Part of Explaining the power of systems thinking practices using reference frames.

Levenchuk stresses in the book that system breakdowns should be shared/agreed upon/collaboratively created by all people who work on the system. And while it's a truism that alignment reduces the need for micro-coordination in projects, the additional benefit of aligning on system breakdowns is that if team members and stakeholders all internalise them as singular Reference frames in their minds, communication becomes even more efficient and losses decrease.
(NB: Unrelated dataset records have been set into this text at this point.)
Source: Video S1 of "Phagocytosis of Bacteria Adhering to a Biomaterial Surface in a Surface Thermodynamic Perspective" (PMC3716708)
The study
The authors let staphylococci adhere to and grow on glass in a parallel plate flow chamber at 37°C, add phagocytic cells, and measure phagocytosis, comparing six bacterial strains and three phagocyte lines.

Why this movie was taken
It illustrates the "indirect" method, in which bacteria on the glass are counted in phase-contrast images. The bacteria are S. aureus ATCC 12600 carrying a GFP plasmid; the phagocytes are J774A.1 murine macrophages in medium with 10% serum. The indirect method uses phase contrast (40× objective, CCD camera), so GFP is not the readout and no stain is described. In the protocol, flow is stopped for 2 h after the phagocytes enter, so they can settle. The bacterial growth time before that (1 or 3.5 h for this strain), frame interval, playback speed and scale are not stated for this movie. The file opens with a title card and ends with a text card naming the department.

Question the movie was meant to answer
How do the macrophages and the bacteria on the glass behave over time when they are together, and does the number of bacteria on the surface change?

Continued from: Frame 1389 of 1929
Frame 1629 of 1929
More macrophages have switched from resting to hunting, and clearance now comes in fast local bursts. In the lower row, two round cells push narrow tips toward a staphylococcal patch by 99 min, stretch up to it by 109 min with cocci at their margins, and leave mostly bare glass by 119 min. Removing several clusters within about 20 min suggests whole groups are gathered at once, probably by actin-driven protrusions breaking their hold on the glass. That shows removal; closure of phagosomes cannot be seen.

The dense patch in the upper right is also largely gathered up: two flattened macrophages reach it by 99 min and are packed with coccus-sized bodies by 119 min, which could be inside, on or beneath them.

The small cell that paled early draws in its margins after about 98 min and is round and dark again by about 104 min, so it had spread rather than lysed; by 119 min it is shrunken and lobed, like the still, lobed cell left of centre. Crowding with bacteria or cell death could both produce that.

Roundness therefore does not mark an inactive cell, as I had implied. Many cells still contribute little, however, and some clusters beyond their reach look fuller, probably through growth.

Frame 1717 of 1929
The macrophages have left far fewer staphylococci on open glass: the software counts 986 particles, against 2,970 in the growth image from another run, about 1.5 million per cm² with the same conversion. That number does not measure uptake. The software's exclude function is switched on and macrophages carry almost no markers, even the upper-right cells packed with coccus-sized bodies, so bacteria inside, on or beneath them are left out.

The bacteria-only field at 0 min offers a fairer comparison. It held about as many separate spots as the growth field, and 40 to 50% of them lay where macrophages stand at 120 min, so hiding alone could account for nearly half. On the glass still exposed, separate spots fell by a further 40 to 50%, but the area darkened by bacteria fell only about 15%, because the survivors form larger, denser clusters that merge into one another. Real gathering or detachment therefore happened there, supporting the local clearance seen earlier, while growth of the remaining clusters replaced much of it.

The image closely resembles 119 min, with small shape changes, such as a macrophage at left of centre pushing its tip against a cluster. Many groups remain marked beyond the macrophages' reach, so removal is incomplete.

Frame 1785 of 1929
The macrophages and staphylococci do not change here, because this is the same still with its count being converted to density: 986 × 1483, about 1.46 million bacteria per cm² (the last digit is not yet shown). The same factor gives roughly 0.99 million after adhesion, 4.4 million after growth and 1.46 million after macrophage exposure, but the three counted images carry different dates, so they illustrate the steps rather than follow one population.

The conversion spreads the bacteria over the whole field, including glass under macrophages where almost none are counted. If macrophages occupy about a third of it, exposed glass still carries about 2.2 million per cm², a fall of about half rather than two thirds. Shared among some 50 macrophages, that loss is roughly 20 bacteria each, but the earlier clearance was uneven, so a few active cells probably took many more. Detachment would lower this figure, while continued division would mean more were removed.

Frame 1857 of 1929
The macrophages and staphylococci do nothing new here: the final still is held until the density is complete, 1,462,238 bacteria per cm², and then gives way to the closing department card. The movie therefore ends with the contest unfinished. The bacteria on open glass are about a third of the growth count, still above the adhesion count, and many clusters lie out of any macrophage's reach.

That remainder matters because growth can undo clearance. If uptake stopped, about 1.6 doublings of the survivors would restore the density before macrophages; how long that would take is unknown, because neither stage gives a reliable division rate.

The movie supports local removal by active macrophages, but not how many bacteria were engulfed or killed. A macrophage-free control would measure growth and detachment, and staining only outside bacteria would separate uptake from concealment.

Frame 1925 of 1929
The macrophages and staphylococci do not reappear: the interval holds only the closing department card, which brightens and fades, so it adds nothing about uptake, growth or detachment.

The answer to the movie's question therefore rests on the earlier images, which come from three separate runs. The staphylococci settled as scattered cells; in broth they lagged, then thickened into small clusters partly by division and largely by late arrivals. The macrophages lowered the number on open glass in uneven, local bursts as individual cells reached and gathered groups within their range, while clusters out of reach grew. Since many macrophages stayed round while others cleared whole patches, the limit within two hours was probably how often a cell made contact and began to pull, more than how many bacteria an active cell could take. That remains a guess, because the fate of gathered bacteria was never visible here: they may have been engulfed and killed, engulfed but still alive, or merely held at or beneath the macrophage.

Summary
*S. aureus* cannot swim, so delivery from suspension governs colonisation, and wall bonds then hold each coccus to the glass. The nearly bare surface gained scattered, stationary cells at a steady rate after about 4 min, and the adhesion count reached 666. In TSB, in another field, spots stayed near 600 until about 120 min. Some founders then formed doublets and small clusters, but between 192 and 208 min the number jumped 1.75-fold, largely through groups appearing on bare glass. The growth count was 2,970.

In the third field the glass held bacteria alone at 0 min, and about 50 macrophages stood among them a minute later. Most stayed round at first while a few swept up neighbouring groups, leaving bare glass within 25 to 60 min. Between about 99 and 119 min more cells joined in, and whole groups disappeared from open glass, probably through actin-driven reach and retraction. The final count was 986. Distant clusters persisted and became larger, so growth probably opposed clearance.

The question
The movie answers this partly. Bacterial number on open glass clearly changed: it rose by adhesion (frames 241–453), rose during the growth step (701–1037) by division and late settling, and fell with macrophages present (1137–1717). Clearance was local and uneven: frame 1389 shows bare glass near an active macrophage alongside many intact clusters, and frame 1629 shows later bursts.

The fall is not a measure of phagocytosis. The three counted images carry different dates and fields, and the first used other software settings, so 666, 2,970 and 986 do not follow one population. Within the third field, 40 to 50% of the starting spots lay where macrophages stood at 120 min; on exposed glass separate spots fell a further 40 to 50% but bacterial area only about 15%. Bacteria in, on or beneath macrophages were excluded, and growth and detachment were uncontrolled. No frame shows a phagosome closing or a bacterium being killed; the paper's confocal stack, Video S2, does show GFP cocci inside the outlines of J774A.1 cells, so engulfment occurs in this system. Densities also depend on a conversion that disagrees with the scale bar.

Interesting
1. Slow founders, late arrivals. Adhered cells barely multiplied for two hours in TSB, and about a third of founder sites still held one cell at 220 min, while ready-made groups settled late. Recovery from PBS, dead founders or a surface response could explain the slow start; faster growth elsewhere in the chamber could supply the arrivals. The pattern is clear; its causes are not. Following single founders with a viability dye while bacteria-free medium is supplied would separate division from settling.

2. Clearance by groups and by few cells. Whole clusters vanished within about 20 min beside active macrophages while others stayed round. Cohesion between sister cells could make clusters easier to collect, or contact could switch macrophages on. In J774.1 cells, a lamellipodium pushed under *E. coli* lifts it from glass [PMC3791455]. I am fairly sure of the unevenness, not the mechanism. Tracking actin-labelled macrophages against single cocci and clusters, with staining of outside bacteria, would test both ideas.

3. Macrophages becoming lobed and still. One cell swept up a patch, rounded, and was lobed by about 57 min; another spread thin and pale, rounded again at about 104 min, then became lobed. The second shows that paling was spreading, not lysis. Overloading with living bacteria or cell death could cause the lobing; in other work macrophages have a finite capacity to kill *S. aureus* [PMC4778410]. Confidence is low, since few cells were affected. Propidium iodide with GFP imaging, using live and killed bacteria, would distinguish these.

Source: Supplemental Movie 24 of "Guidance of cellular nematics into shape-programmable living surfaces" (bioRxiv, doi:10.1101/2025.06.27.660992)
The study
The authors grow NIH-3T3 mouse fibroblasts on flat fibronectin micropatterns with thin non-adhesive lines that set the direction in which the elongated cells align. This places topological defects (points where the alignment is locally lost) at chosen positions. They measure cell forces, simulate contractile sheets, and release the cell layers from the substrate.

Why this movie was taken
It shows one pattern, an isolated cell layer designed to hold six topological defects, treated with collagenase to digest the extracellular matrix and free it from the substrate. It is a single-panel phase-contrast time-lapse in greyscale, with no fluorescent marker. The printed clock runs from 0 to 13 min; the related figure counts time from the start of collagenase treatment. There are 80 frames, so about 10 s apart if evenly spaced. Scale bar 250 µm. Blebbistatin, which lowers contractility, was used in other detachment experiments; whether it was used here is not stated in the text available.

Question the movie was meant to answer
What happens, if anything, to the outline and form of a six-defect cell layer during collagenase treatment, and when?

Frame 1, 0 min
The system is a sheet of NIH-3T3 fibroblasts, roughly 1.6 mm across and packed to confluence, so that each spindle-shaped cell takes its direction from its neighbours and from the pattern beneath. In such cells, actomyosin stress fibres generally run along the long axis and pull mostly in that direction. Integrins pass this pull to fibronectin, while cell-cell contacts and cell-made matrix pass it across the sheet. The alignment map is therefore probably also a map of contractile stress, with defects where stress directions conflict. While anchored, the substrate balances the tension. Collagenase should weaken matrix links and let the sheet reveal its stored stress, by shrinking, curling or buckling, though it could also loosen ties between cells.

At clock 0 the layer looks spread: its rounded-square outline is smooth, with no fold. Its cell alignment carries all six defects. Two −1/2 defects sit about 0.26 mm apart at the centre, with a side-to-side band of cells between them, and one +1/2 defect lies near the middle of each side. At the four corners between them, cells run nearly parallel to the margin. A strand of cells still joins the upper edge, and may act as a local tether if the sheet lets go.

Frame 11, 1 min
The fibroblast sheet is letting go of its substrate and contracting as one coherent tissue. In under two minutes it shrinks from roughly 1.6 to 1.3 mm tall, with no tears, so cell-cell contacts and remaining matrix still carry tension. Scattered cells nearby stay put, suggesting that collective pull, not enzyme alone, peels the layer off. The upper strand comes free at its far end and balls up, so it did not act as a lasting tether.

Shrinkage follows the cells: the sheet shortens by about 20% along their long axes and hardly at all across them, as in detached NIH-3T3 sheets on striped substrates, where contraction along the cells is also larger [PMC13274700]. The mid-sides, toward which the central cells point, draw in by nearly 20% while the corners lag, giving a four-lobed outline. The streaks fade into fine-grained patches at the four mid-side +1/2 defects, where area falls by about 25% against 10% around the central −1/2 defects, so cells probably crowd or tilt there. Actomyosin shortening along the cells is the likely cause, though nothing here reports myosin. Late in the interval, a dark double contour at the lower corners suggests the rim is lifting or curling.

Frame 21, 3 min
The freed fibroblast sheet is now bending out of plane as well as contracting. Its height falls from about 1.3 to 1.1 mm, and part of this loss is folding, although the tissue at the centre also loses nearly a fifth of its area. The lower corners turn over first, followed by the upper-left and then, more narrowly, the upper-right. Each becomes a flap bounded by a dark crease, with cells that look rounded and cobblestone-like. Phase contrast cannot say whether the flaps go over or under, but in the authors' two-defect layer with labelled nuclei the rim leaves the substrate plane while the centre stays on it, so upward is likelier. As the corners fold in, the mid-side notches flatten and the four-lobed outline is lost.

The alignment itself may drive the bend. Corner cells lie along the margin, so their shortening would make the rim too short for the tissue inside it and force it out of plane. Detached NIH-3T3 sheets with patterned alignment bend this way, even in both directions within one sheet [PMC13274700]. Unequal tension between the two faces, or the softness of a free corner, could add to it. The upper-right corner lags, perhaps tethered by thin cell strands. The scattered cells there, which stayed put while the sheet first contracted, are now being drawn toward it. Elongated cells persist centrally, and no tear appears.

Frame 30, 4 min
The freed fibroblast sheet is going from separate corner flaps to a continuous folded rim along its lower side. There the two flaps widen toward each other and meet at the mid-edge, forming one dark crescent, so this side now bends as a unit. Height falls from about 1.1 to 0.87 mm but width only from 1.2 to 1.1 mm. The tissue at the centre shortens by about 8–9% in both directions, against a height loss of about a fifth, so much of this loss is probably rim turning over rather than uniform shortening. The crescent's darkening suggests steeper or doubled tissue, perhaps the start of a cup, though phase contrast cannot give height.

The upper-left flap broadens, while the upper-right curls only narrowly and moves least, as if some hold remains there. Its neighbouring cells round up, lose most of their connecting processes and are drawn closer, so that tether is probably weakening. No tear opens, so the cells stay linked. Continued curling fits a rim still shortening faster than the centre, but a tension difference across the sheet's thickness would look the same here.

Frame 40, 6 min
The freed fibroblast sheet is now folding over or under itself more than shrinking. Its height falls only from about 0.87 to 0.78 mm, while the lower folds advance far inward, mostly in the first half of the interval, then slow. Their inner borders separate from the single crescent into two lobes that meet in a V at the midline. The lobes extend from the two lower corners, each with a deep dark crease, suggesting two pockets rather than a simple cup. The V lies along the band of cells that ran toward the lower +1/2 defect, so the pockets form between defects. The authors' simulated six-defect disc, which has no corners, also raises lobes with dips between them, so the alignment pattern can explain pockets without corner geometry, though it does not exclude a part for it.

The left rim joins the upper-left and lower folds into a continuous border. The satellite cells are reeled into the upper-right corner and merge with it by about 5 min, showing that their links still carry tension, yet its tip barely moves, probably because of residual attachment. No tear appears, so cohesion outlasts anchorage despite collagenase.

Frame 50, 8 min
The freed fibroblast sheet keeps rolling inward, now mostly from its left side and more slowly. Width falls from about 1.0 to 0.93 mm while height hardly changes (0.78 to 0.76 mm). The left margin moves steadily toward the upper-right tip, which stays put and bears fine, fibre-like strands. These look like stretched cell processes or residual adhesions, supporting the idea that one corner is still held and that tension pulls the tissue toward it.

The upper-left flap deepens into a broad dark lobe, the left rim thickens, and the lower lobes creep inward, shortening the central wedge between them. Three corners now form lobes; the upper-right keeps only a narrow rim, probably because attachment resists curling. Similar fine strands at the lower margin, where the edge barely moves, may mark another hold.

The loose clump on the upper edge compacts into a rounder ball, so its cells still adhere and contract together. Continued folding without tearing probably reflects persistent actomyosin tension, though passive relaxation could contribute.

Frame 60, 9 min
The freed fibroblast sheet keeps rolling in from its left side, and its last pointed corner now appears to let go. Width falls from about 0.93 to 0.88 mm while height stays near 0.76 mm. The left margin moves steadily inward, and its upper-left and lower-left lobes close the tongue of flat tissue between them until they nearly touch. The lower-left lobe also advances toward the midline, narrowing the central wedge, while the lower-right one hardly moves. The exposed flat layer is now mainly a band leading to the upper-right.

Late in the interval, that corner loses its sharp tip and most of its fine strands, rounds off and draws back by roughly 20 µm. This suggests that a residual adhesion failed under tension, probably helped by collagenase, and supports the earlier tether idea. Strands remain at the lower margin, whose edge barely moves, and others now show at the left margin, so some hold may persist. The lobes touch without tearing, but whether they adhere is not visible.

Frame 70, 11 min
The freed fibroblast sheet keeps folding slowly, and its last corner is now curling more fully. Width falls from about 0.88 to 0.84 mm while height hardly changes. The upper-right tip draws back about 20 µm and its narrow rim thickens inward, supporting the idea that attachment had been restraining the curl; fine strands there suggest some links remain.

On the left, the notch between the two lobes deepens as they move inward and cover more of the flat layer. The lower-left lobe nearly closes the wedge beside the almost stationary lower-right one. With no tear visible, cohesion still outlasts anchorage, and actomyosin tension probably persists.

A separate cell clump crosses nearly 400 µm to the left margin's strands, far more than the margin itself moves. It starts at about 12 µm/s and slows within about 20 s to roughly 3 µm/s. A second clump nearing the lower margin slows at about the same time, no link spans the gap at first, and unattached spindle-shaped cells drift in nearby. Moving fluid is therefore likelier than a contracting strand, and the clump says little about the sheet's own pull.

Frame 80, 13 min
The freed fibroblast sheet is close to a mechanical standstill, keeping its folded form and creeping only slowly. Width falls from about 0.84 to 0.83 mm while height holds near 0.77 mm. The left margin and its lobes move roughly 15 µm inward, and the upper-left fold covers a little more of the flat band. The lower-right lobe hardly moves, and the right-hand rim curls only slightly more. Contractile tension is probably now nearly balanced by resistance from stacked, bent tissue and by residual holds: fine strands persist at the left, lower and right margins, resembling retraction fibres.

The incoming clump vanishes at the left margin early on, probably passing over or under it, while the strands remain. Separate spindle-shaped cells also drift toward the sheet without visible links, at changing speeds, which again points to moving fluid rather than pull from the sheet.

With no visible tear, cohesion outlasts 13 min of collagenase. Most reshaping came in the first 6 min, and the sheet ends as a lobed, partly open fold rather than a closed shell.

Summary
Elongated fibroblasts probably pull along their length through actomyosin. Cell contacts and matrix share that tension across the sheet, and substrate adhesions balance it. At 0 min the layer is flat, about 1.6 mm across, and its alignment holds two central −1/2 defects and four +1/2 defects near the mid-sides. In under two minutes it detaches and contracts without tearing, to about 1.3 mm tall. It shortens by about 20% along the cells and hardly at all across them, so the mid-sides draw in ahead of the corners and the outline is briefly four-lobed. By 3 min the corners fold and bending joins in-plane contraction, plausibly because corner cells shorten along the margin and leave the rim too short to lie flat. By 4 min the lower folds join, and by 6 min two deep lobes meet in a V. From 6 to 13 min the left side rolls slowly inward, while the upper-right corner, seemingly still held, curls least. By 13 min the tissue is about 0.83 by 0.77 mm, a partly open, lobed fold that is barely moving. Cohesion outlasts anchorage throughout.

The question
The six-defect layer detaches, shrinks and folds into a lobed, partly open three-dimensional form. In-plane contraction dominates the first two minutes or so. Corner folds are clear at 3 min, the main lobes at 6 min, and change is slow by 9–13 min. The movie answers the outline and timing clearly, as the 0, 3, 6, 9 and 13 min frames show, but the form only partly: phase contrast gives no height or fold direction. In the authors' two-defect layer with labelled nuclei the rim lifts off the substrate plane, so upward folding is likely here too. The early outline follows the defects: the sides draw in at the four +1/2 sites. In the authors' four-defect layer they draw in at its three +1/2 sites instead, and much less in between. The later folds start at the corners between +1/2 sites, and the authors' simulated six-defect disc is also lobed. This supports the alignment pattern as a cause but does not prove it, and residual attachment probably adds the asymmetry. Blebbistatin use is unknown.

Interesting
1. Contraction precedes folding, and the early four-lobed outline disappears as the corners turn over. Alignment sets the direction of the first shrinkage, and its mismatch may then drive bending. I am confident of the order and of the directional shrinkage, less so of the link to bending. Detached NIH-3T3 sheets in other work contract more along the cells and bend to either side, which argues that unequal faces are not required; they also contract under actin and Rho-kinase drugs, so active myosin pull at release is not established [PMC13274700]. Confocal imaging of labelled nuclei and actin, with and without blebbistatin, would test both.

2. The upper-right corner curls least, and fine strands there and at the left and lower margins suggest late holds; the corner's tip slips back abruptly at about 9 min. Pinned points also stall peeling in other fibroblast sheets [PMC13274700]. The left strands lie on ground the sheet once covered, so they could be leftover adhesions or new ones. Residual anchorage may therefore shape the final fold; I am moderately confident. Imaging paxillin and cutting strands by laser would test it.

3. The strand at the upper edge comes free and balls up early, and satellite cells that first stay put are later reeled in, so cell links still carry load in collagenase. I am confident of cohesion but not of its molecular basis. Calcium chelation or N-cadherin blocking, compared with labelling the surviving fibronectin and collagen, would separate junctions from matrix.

Communication without alignment on system breakdowns looks like this:

Vague/fuzzy/idiosyncratic topology of reference frames in the mind of person A → Language (as produced by person A: phrases, speech, text) → (losses in speaking/writing/reading/hearing) → Language (as perceived by person B) → Vague/fuzzy/idiosyncratic topology of reference frames in the mind of person B.

The problem here is that since the topology (and the set) of reference frames in the mind of person B is different from those in the mind of person A, any losses and mistakes are exacerbated. Also, in long chains of communication, person A → person B → person C, the message gets transformed because there is no shared internal "base" in the minds of these people. This is the Chinese whispers effect.

When, on the contrary, people have similar reference frames of system breakdowns in their minds, mistakes during communication are likely contained much better: the receiver needs to "pigeonhole" the message into the same topology of reference frames as from which it originated. Mistakes in the message (remember: a message is a pathway in or across the reference frames) should often be effectively "error-corrected" to the original message. Also, multi-stage communication when all people in the chain share a map of reference frames (system breakdowns) should be much more reliable: errors should not amplify as quickly as in the case when these people don't share reference frames.